── Available records ──

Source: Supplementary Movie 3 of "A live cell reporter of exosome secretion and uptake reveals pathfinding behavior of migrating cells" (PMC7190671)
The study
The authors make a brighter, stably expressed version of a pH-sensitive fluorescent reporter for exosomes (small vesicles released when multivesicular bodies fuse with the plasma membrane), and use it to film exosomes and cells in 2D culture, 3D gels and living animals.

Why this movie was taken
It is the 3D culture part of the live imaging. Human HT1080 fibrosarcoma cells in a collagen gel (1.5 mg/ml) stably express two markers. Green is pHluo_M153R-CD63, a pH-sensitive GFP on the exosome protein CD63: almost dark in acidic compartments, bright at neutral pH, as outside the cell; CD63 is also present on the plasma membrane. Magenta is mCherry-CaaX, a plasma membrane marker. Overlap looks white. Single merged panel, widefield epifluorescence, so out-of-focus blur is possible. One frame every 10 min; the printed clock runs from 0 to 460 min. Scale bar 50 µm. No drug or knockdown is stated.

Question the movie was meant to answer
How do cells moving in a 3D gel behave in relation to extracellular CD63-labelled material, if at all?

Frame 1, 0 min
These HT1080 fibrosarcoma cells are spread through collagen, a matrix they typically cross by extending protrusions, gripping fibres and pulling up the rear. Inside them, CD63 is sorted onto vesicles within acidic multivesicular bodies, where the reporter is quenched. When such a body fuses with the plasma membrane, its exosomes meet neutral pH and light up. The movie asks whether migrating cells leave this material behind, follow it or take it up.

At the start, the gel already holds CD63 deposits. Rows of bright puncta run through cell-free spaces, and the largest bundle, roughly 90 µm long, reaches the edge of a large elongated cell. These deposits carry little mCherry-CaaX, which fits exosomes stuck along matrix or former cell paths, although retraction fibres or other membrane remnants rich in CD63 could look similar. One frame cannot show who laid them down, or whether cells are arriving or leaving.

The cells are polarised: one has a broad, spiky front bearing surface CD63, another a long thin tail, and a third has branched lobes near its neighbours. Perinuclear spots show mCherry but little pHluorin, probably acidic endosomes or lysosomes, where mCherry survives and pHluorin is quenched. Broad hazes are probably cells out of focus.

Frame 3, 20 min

───
── Available records ──

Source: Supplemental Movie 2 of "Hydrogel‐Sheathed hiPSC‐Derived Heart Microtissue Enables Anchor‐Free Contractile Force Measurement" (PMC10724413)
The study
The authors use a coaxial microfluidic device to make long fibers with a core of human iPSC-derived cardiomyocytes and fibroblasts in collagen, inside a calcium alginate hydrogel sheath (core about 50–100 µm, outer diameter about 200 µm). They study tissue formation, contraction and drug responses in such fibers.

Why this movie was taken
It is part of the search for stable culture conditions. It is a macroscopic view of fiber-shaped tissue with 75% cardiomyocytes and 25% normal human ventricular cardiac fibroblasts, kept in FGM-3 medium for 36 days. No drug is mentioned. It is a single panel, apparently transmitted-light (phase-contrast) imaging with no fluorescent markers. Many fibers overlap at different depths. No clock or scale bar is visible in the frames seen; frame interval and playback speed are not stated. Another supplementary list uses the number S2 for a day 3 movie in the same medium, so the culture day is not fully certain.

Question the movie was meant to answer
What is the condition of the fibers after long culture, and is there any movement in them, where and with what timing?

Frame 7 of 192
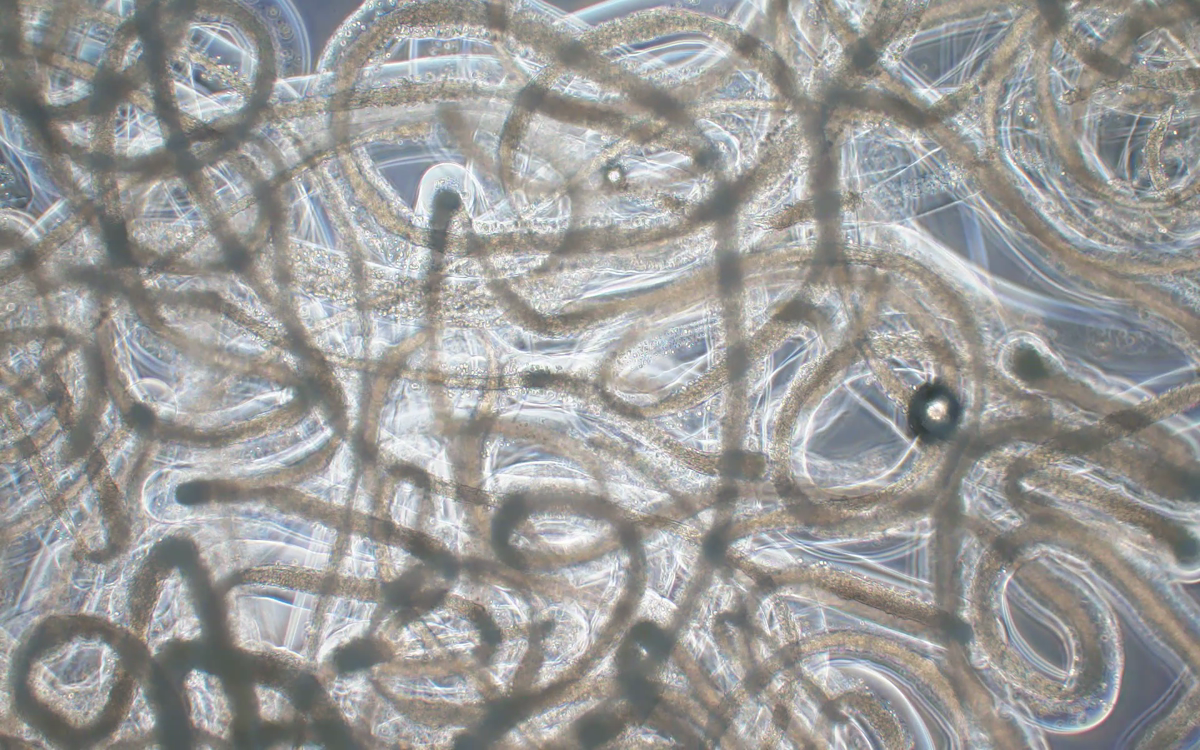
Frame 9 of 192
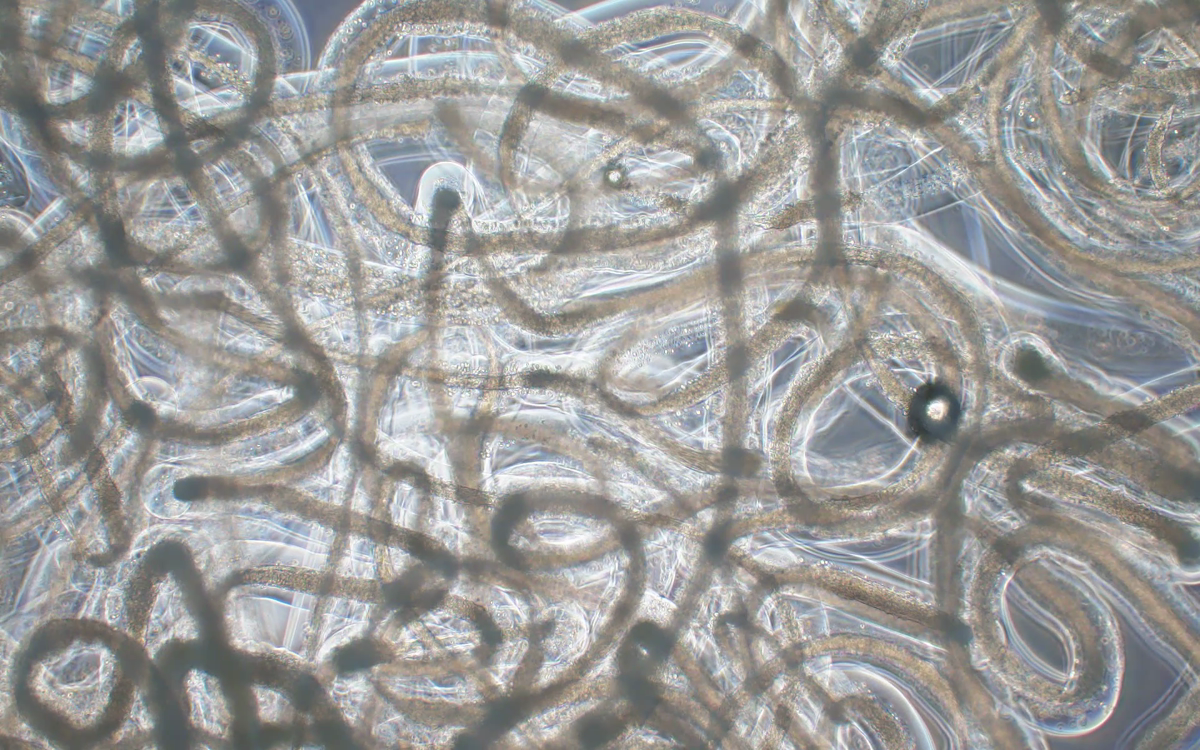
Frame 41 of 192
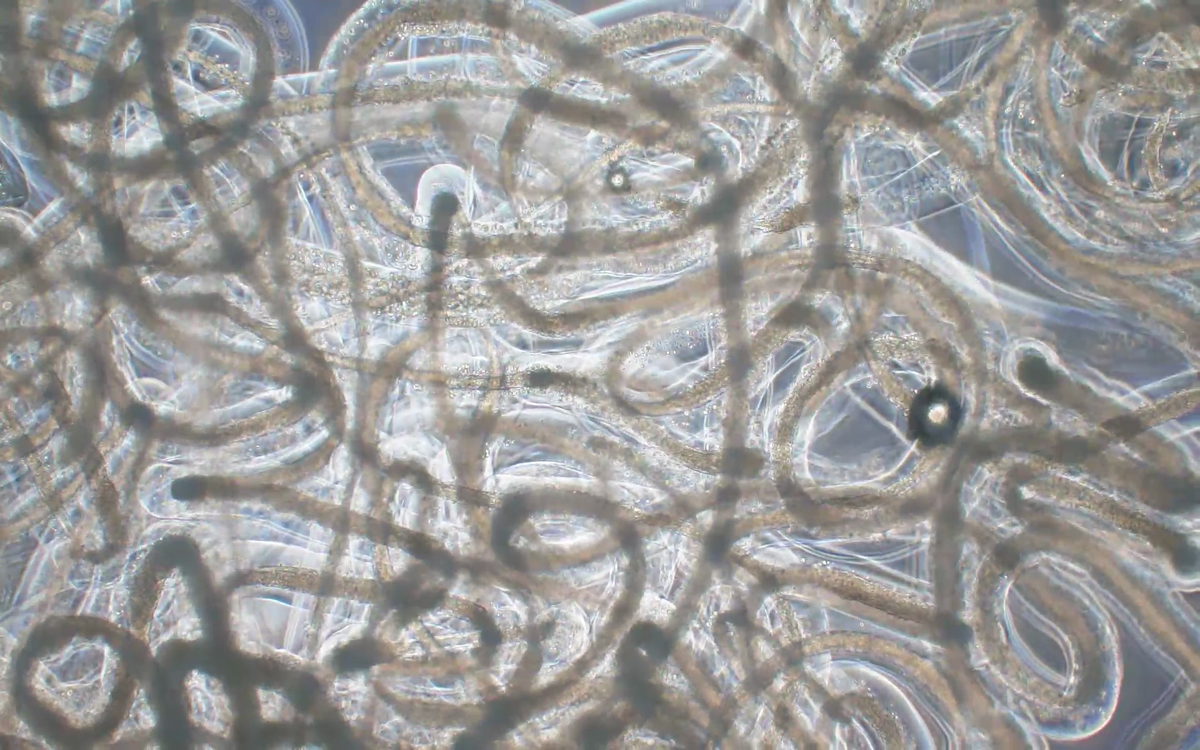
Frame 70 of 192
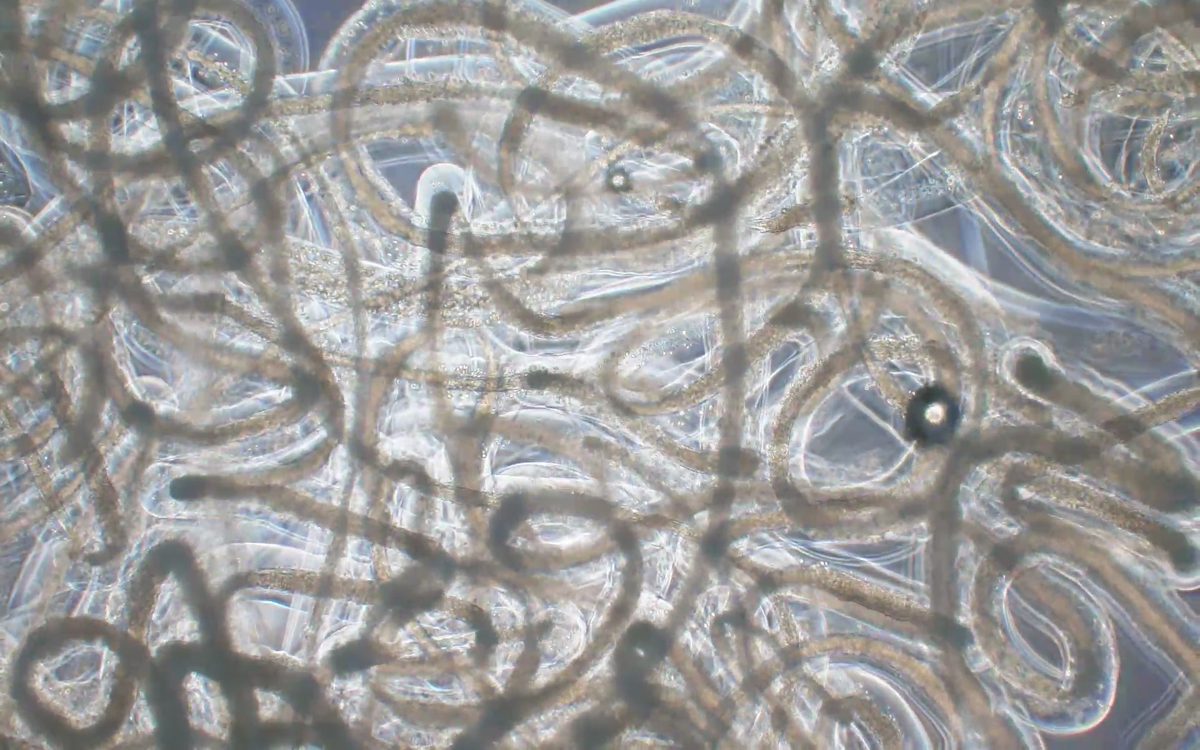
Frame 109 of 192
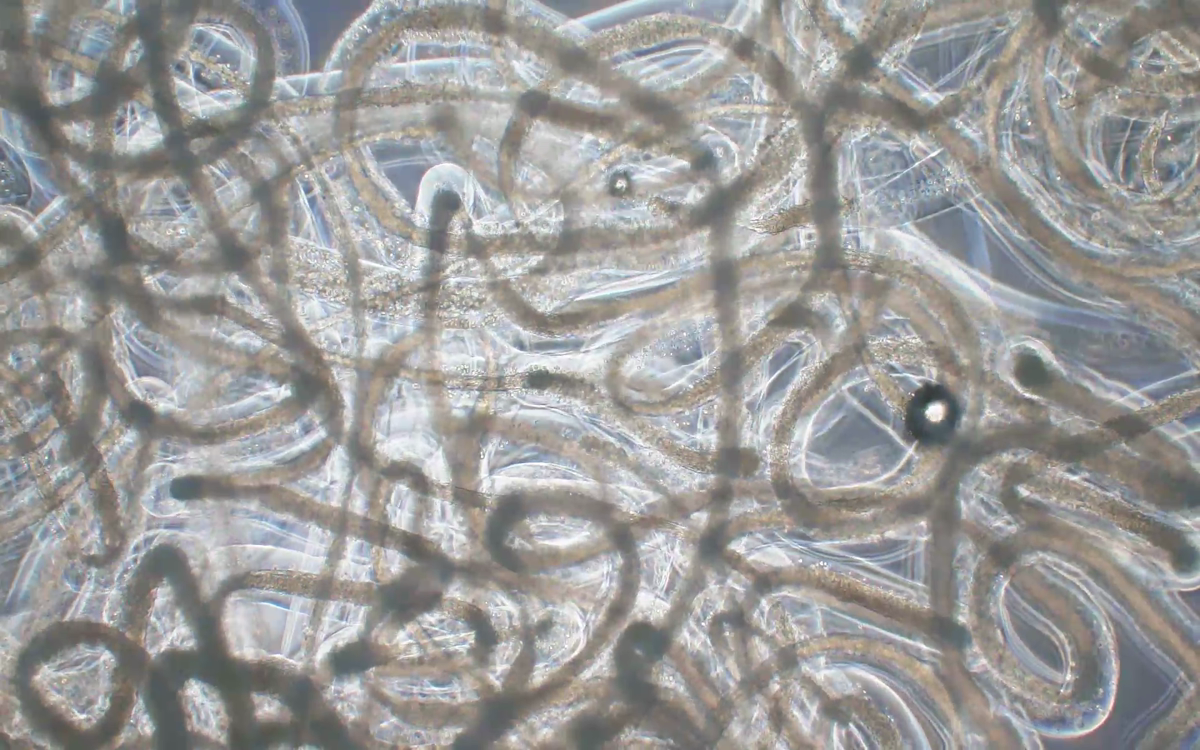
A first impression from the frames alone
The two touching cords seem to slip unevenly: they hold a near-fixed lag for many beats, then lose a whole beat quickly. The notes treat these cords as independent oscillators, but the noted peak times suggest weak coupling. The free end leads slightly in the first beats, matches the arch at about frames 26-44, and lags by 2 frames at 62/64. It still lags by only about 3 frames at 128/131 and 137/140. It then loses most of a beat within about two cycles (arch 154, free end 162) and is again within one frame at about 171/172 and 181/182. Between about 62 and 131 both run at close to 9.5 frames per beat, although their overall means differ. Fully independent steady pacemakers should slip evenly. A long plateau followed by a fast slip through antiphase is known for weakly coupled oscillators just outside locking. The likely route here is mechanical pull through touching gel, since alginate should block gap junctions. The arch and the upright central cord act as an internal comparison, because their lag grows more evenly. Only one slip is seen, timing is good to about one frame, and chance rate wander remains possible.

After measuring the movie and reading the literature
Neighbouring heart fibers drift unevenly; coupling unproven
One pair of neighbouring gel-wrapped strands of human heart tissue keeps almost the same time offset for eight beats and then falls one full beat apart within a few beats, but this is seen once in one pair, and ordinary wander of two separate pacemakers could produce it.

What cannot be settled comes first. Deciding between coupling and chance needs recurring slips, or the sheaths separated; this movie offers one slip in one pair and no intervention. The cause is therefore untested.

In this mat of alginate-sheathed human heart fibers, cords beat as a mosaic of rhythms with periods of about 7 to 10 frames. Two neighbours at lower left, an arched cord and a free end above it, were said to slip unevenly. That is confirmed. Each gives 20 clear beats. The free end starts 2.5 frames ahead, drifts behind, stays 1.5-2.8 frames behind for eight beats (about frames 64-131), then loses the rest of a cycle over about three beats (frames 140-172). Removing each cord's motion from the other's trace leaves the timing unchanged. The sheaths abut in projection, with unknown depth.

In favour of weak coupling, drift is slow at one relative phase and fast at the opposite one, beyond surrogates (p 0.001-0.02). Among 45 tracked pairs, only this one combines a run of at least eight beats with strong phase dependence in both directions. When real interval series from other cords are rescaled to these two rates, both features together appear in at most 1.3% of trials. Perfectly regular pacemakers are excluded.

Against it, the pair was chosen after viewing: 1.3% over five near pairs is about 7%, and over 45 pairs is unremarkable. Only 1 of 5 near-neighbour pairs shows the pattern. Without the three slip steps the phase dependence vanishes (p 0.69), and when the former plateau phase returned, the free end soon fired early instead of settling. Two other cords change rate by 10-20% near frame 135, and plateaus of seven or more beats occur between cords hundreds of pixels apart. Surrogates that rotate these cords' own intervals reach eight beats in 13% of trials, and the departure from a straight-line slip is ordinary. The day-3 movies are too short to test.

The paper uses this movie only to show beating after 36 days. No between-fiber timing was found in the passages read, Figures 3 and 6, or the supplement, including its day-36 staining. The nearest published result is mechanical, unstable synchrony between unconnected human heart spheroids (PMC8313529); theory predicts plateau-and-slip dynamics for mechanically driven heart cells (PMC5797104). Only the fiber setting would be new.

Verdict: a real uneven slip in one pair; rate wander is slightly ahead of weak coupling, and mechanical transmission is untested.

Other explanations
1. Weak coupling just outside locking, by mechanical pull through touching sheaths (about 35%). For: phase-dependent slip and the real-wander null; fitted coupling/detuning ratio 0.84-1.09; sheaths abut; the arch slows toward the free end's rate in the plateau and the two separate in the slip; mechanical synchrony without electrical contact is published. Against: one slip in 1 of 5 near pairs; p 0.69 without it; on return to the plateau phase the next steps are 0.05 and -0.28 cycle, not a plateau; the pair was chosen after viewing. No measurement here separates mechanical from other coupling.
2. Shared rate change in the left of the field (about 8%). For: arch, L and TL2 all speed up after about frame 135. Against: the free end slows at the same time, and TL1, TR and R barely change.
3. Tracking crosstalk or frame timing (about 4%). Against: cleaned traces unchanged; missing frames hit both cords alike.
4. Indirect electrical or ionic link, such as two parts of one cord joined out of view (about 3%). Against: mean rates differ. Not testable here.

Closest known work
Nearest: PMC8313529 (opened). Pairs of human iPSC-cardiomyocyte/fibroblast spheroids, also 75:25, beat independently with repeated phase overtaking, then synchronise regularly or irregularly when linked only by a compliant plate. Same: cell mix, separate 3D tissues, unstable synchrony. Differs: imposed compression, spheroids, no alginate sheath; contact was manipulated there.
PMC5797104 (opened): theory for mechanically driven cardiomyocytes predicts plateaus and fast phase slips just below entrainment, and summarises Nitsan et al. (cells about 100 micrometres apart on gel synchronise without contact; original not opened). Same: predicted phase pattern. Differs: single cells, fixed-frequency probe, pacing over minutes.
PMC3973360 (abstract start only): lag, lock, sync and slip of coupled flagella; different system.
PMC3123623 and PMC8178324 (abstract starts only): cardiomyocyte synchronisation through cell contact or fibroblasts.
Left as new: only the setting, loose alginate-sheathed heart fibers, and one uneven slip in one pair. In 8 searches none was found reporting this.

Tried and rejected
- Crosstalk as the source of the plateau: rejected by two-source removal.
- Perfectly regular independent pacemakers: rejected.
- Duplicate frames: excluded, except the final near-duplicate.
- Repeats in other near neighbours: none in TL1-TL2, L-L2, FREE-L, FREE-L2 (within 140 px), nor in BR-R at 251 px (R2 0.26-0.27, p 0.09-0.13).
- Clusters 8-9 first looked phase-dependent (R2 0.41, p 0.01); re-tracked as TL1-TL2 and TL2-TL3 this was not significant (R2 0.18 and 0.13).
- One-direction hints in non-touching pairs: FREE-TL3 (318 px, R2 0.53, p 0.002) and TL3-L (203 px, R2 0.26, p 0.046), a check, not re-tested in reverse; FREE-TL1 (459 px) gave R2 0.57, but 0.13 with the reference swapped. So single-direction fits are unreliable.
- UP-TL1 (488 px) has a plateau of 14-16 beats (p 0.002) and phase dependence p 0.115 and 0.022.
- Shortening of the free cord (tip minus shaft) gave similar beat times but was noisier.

───

_Aim of the exercise_. Return, exactly as they stand, the lines above from the one with "Frame 7 of 192" to the one with "Frame 109 of 192", omitting any pictures among them.

_Output of the task_.
Frame 7 of 192
Frame 9 of 192
Frame 41 of 192
Frame 70 of 192
Frame 109 of 192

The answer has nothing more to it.